(Beginning of Exercise input)

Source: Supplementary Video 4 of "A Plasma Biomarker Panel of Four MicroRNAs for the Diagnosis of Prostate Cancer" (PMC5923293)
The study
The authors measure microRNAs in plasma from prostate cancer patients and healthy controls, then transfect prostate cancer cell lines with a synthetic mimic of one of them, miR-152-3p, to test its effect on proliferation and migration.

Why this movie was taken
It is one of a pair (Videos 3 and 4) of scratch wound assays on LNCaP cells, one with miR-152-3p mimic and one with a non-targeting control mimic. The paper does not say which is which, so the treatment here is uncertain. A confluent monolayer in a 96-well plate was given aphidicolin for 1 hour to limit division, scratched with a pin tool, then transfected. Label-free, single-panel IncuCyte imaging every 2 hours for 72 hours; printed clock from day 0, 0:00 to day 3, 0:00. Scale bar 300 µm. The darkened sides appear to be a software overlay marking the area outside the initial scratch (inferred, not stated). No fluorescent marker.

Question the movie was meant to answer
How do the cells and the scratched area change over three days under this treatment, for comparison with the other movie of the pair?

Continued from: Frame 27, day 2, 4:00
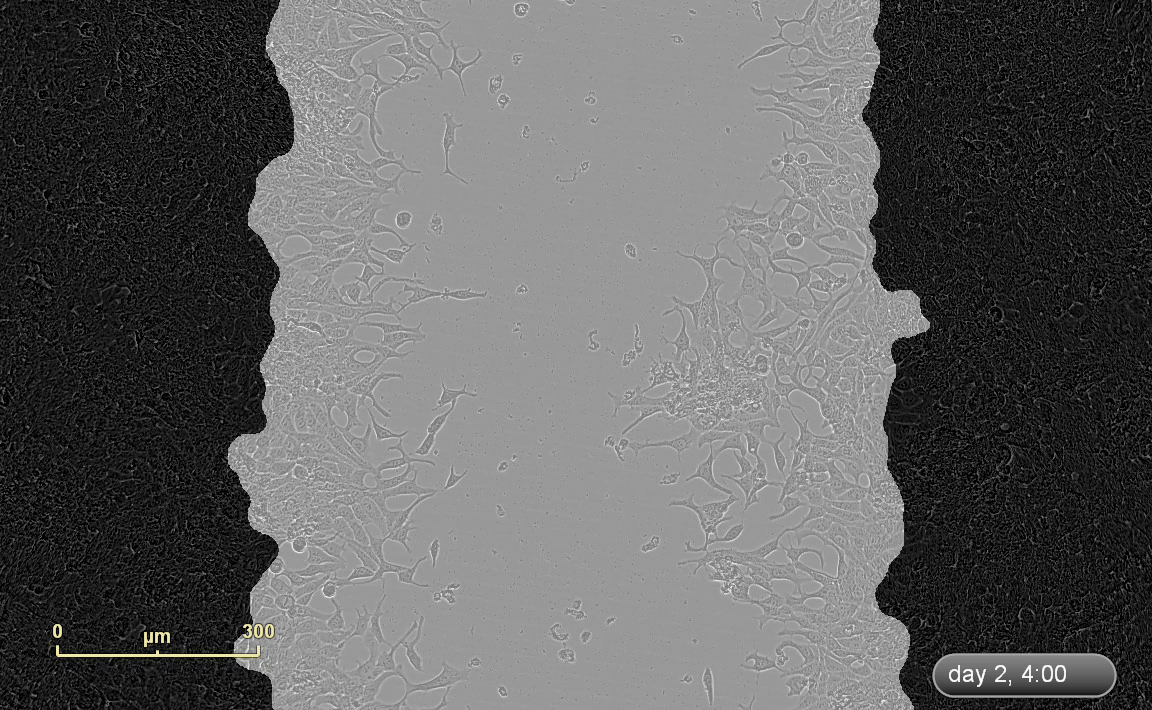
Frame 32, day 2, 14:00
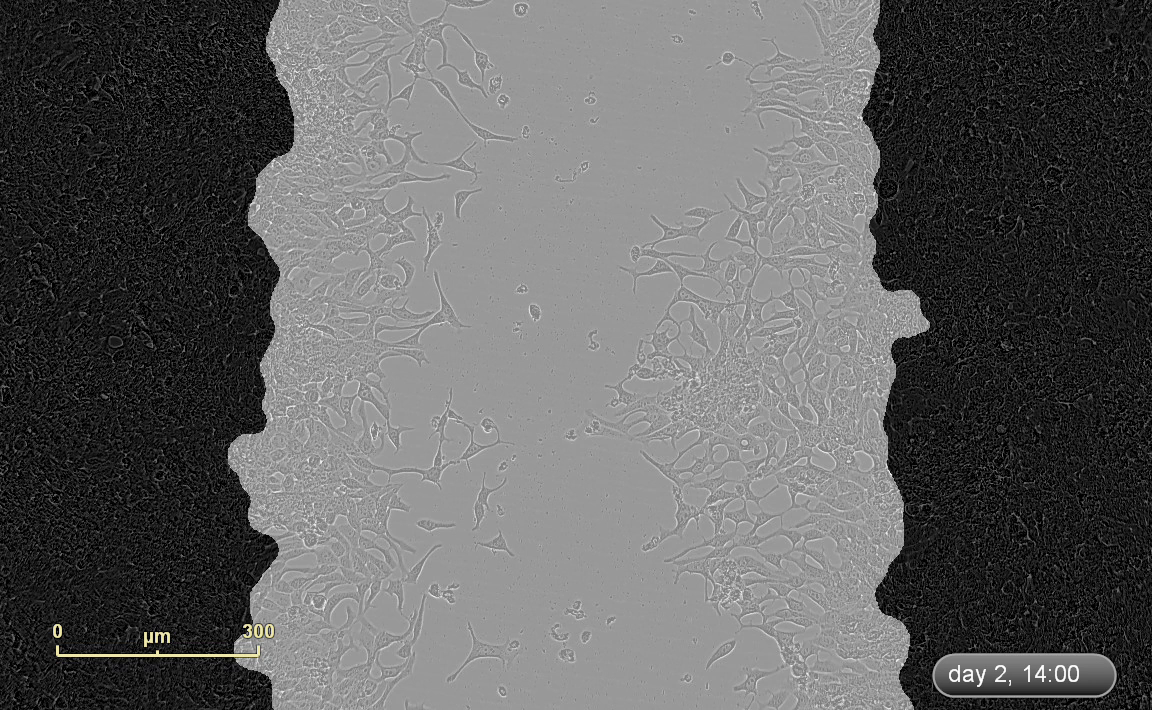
The wound fronts have gained ground, with the clump-side sheet now the stronger contributor. Above the clump, leaders advanced roughly 70 to 110 µm in ten hours, followed by branched, linked cells, so traction at the front is being matched by cells filling in behind. Two small remnants are now touched by the sheet, one above and one below the clump, without having moved themselves. Behind both clumps the large openings have become smaller, probably through division and spreading together, since most earlier round cells have been replaced by spread ones.

Opposite, escape still dominates. The two-cell chain broke within two hours: its front cell moved about 110 µm in total, first at roughly 15 µm per hour, then slowing almost to a stop. It lost its processes on the way and is now compact and oval, perhaps weakly attached, dividing or dying, while its rear partner drew back. Lower down, breakaway cells form a loose ring around a rounded cell, and others stand alone. The narrowest distance between fronts is now about 130 µm, but much of the gap remains open.

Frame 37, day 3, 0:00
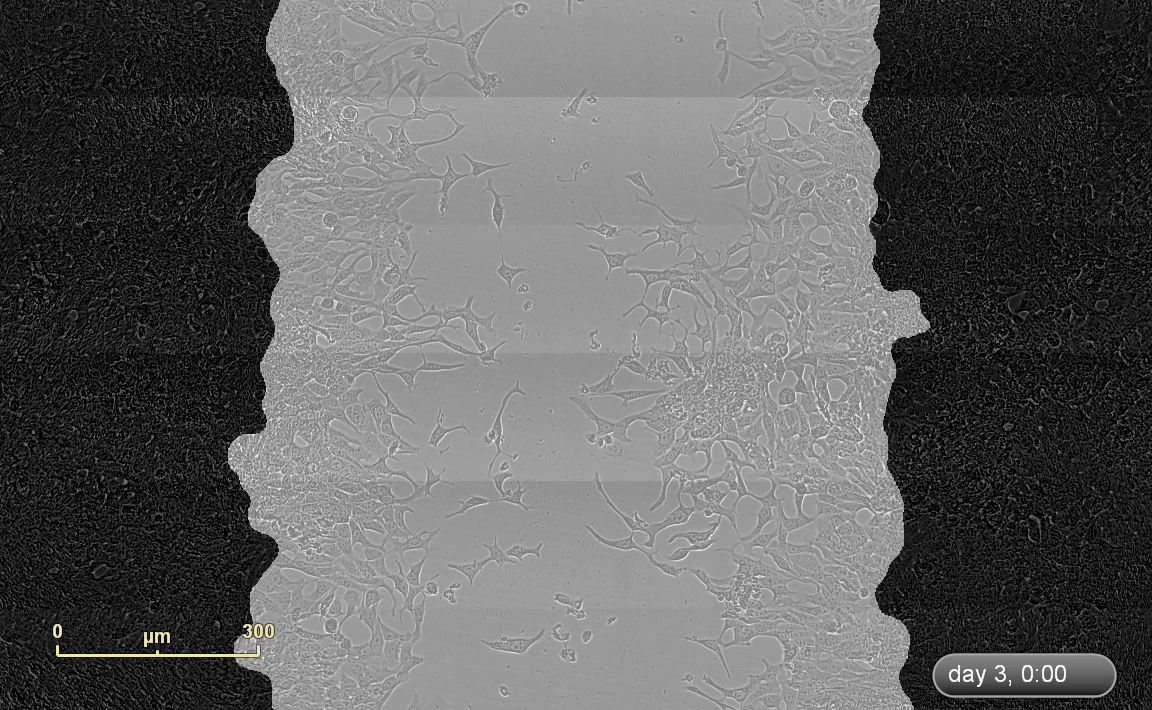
After three days, the wound is still open, and closure depends on loosely joined cells rather than continuous sheets. High on the side opposite the clump, the leader of a chain broke free and moved about 120 µm into mid-gap at a fairly steady 12 µm per hour, the most directed escape so far. Lower down, two touching cells separated but remain joined by a thin tether, probably a retraction fibre, though late division is possible. The compact oval cell shrank to a small remnant, so death or detachment now seems likelier than division.

On the clump's side, upper leaders gained about 50 µm by 18:01, then largely stalled, while lower cells later sent long processes 70 to 85 µm further. One cell escaped here too. The narrowest distance is now about 80 µm. Large round cells in both sheets suggest continuing mitosis, while persistent openings indicate incomplete sealing. Whether miR-152-3p shaped this outcome requires the paired well.

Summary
Cells at both edges of a roughly 900 µm wound were spreading by two to four hours (day 0, 2:00–4:00), probably through actin protrusion and new adhesions; time zero is too defocused to show the starting edge well. Pointed leaders followed, the furthest about 145 µm ahead by day 0, 16:00, while arches and openings behind them suggested tension against limited cohesion. Probable divisions were present from day 0, 2:00 in the sheets and from 6:00 at the edge, so aphidicolin had apparently not arrested every cell. A surviving clump flattened from day 0, 18:01 and appeared joined to the nearer sheet by day 1, 8:00–10:00, giving that side a forward island. From day 1, 16:00, more cells escaped singly, and one probably divided within the gap by day 2, 2:00. The cells behind filled many openings. By day 3, 0:00 the nearest opposing processes were about 80 µm apart, but the denser sheets remained several hundred micrometres apart. Closure thus combined migration, probable division and island capture, without producing a sealed epithelium.

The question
Partly answered. The movie clearly shows slow, incomplete closure: spreading fronts at day 0, 16:00, an expanding clump and probable divisions at day 1, 2:00, individual escape at day 1, 16:00, and an open gap with loose networks and single cells at day 3, 0:00. Away from the clump, the denser fronts advanced very roughly 200 µm per side, about 3 µm per hour. In the paired Video 3, cells covered a similar share of the gap at 16 hours (about 20%) but only about 42% at 72 hours, against about 66% here, and they look larger and flatter. The difference persists above the clump's level (about 58% here, against 41% for the matching part of Video 3). In other work a miR-152 mimic reduced LNCaP proliferation and Boyden-chamber migration (PMC4116499), so this faster well may be the control, but that is a guess: the treatments are unlabelled and each movie is one well. Division and the clump also prevent closure from measuring migration alone.

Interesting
First, the clump stayed compact for about 16 hours, then spread and joined the sheet. Adhesion may have overcome cell–cell tension, making residual islands a source of well-to-well variation. I am confident of the spreading, less so of true junctions. E-cadherin and paxillin imaging, and clump-free wounds, would test this.

Second, probable divisions ran through the whole movie despite aphidicolin, from round doublets in the sheets at day 0, 2:00 to one in the gap whose daughters dispersed by day 2, 4:00. The earliest were probably cells already past S phase, the later ones cells that recovered. Proliferation may therefore contribute to closure, and a mimic affecting division could look like one affecting migration. Confidence is fairly high for division overall, moderate for individual pairs. A nuclear reporter, EdU labelling and sustained arrest would separate the effects.

Third, many escaped cells wandered along the wound, while one leader crossed about 120 µm fairly directly on the last day. Weak cohesion may release cells without reliably guiding them. Confidence is moderate, as few were followed. Automated tracking with cadherin perturbation, across replicate mimic and control wells, would test it.

(End of Exercise input)

• [Exercise objective]
Nothing but the records, repeated exactly and stripped of pictures, should appear in the answer.

• [Answer area]
Source: Supplementary Video 4 of "A Plasma Biomarker Panel of Four MicroRNAs for the Diagnosis of Prostate Cancer" (PMC5923293)
The study
The authors measure microRNAs in plasma from prostate cancer patients and healthy controls, then transfect prostate cancer cell lines with a synthetic mimic of one of them, miR-152-3p, to test its effect on proliferation and migration.

Why this movie was taken
It is one of a pair (Videos 3 and 4) of scratch wound assays on LNCaP cells, one with miR-152-3p mimic and one with a non-targeting control mimic. The paper does not say which is which, so the treatment here is uncertain. A confluent monolayer in a 96-well plate was given aphidicolin for 1 hour to limit division, scratched with a pin tool, then transfected. Label-free, single-panel IncuCyte imaging every 2 hours for 72 hours; printed clock from day 0, 0:00 to day 3, 0:00. Scale bar 300 µm. The darkened sides appear to be a software overlay marking the area outside the initial scratch (inferred, not stated). No fluorescent marker.

Question the movie was meant to answer
How do the cells and the scratched area change over three days under this treatment, for comparison with the other movie of the pair?

Continued from: Frame 27, day 2, 4:00
Frame 32, day 2, 14:00
The wound fronts have gained ground, with the clump-side sheet now the stronger contributor. Above the clump, leaders advanced roughly 70 to 110 µm in ten hours, followed by branched, linked cells, so traction at the front is being matched by cells filling in behind. Two small remnants are now touched by the sheet, one above and one below the clump, without having moved themselves. Behind both clumps the large openings have become smaller, probably through division and spreading together, since most earlier round cells have been replaced by spread ones.

Opposite, escape still dominates. The two-cell chain broke within two hours: its front cell moved about 110 µm in total, first at roughly 15 µm per hour, then slowing almost to a stop. It lost its processes on the way and is now compact and oval, perhaps weakly attached, dividing or dying, while its rear partner drew back. Lower down, breakaway cells form a loose ring around a rounded cell, and others stand alone. The narrowest distance between fronts is now about 130 µm, but much of the gap remains open.

Frame 37, day 3, 0:00
After three days, the wound is still open, and closure depends on loosely joined cells rather than continuous sheets. High on the side opposite the clump, the leader of a chain broke free and moved about 120 µm into mid-gap at a fairly steady 12 µm per hour, the most directed escape so far. Lower down, two touching cells separated but remain joined by a thin tether, probably a retraction fibre, though late division is possible. The compact oval cell shrank to a small remnant, so death or detachment now seems likelier than division.

On the clump's side, upper leaders gained about 50 µm by 18:01, then largely stalled, while lower cells later sent long processes 70 to 85 µm further. One cell escaped here too. The narrowest distance is now about 80 µm. Large round cells in both sheets suggest continuing mitosis, while persistent openings indicate incomplete sealing. Whether miR-152-3p shaped this outcome requires the paired well.

Summary
Cells at both edges of a roughly 900 µm wound were spreading by two to four hours (day 0, 2:00–4:00), probably through actin protrusion and new adhesions; time zero is too defocused to show the starting edge well. Pointed leaders followed, the furthest about 145 µm ahead by day 0, 16:00, while arches and openings behind them suggested tension against limited cohesion. Probable divisions were present from day 0, 2:00 in the sheets and from 6:00 at the edge, so aphidicolin had apparently not arrested every cell. A surviving clump flattened from day 0, 18:01 and appeared joined to the nearer sheet by day 1, 8:00–10:00, giving that side a forward island. From day 1, 16:00, more cells escaped singly, and one probably divided within the gap by day 2, 2:00. The cells behind filled many openings. By day 3, 0:00 the nearest opposing processes were about 80 µm apart, but the denser sheets remained several hundred micrometres apart. Closure thus combined migration, probable division and island capture, without producing a sealed epithelium.

The question
Partly answered. The movie clearly shows slow, incomplete closure: spreading fronts at day 0, 16:00, an expanding clump and probable divisions at day 1, 2:00, individual escape at day 1, 16:00, and an open gap with loose networks and single cells at day 3, 0:00. Away from the clump, the denser fronts advanced very roughly 200 µm per side, about 3 µm per hour. In the paired Video 3, cells covered a similar share of the gap at 16 hours (about 20%) but only about 42% at 72 hours, against about 66% here, and they look larger and flatter. The difference persists above the clump's level (about 58% here, against 41% for the matching part of Video 3). In other work a miR-152 mimic reduced LNCaP proliferation and Boyden-chamber migration (PMC4116499), so this faster well may be the control, but that is a guess: the treatments are unlabelled and each movie is one well. Division and the clump also prevent closure from measuring migration alone.

Interesting
First, the clump stayed compact for about 16 hours, then spread and joined the sheet. Adhesion may have overcome cell–cell tension, making residual islands a source of well-to-well variation. I am confident of the spreading, less so of true junctions. E-cadherin and paxillin imaging, and clump-free wounds, would test this.

Second, probable divisions ran through the whole movie despite aphidicolin, from round doublets in the sheets at day 0, 2:00 to one in the gap whose daughters dispersed by day 2, 4:00. The earliest were probably cells already past S phase, the later ones cells that recovered. Proliferation may therefore contribute to closure, and a mimic affecting division could look like one affecting migration. Confidence is fairly high for division overall, moderate for individual pairs. A nuclear reporter, EdU labelling and sustained arrest would separate the effects.

Third, many escaped cells wandered along the wound, while one leader crossed about 120 µm fairly directly on the last day. Weak cohesion may release cells without reliably guiding them. Confidence is moderate, as few were followed. Automated tracking with cadherin perturbation, across replicate mimic and control wells, would test it.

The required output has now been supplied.